[EXERCISE INPUTS — start]

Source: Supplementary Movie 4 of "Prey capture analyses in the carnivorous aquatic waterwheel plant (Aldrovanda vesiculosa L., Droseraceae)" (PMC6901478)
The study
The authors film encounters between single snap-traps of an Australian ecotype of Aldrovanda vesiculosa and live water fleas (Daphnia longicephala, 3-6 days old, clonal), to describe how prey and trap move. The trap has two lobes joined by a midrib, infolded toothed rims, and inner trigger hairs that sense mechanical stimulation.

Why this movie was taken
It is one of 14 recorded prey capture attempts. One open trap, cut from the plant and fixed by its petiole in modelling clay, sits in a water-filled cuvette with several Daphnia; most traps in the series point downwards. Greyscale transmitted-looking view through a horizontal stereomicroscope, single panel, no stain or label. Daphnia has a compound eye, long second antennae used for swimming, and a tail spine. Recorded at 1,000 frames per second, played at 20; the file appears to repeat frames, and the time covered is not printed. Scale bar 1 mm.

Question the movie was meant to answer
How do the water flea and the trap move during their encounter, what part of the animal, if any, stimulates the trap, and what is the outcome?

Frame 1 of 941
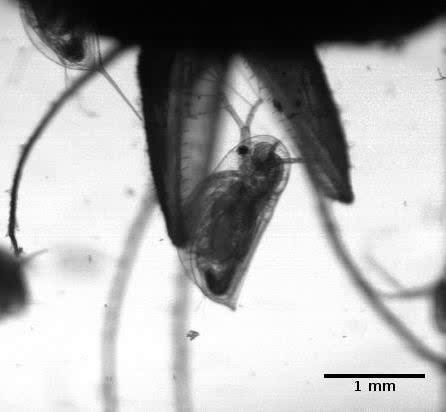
The system is a snap-trap of Aldrovanda, a modified leaf whose two lobes are joined along a midrib, together with a live Daphnia already swimming into its gape. In this species, bending a trigger hair on the inner lobe surface is known to set off action potentials [PMC4846995]. Cells along the midrib then lose water, the midrib bends, and stored elastic energy is released, so the lobes swing together within 0.02 to 0.1 s [PMC9330566]. The infolded toothed rims then help bar escape. The film asks whether the animal touches these hairs, with which body part, and whether it is caught.

The trap is open and unfired: its lobes hang apart around a clear gap, with their bases hidden in the dark mass above, probably the clay mount. Two short dark bristles stand on the inner face of the shorter lobe; they may be trigger hairs or attached debris. The Daphnia, roughly 1.7 mm long, has its eye and head between the lobes, while its rear carapace and short tail spine remain outside. One second antenna reaches deeper, its two branches and swimming setae spread toward the inner lobe walls; the other extends toward the opposite lobe. The antennae are therefore the likeliest parts to strike a hair first, although I cannot resolve any contact with one. At least three other Daphnia swim outside the trap.

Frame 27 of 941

[EXERCISE INPUTS — finish]

**TRY IT**
Omit every picture while copying the listing above exactly.

**RESPONSE TO THIS EXERCISE**
Source: Supplementary Movie 4 of "Prey capture analyses in the carnivorous aquatic waterwheel plant (Aldrovanda vesiculosa L., Droseraceae)" (PMC6901478)
The study
The authors film encounters between single snap-traps of an Australian ecotype of Aldrovanda vesiculosa and live water fleas (Daphnia longicephala, 3-6 days old, clonal), to describe how prey and trap move. The trap has two lobes joined by a midrib, infolded toothed rims, and inner trigger hairs that sense mechanical stimulation.

Why this movie was taken
It is one of 14 recorded prey capture attempts. One open trap, cut from the plant and fixed by its petiole in modelling clay, sits in a water-filled cuvette with several Daphnia; most traps in the series point downwards. Greyscale transmitted-looking view through a horizontal stereomicroscope, single panel, no stain or label. Daphnia has a compound eye, long second antennae used for swimming, and a tail spine. Recorded at 1,000 frames per second, played at 20; the file appears to repeat frames, and the time covered is not printed. Scale bar 1 mm.

Question the movie was meant to answer
How do the water flea and the trap move during their encounter, what part of the animal, if any, stimulates the trap, and what is the outcome?

Frame 1 of 941
The system is a snap-trap of Aldrovanda, a modified leaf whose two lobes are joined along a midrib, together with a live Daphnia already swimming into its gape. In this species, bending a trigger hair on the inner lobe surface is known to set off action potentials [PMC4846995]. Cells along the midrib then lose water, the midrib bends, and stored elastic energy is released, so the lobes swing together within 0.02 to 0.1 s [PMC9330566]. The infolded toothed rims then help bar escape. The film asks whether the animal touches these hairs, with which body part, and whether it is caught.

The trap is open and unfired: its lobes hang apart around a clear gap, with their bases hidden in the dark mass above, probably the clay mount. Two short dark bristles stand on the inner face of the shorter lobe; they may be trigger hairs or attached debris. The Daphnia, roughly 1.7 mm long, has its eye and head between the lobes, while its rear carapace and short tail spine remain outside. One second antenna reaches deeper, its two branches and swimming setae spread toward the inner lobe walls; the other extends toward the opposite lobe. The antennae are therefore the likeliest parts to strike a hair first, although I cannot resolve any contact with one. At least three other Daphnia swim outside the trap.

Frame 27 of 941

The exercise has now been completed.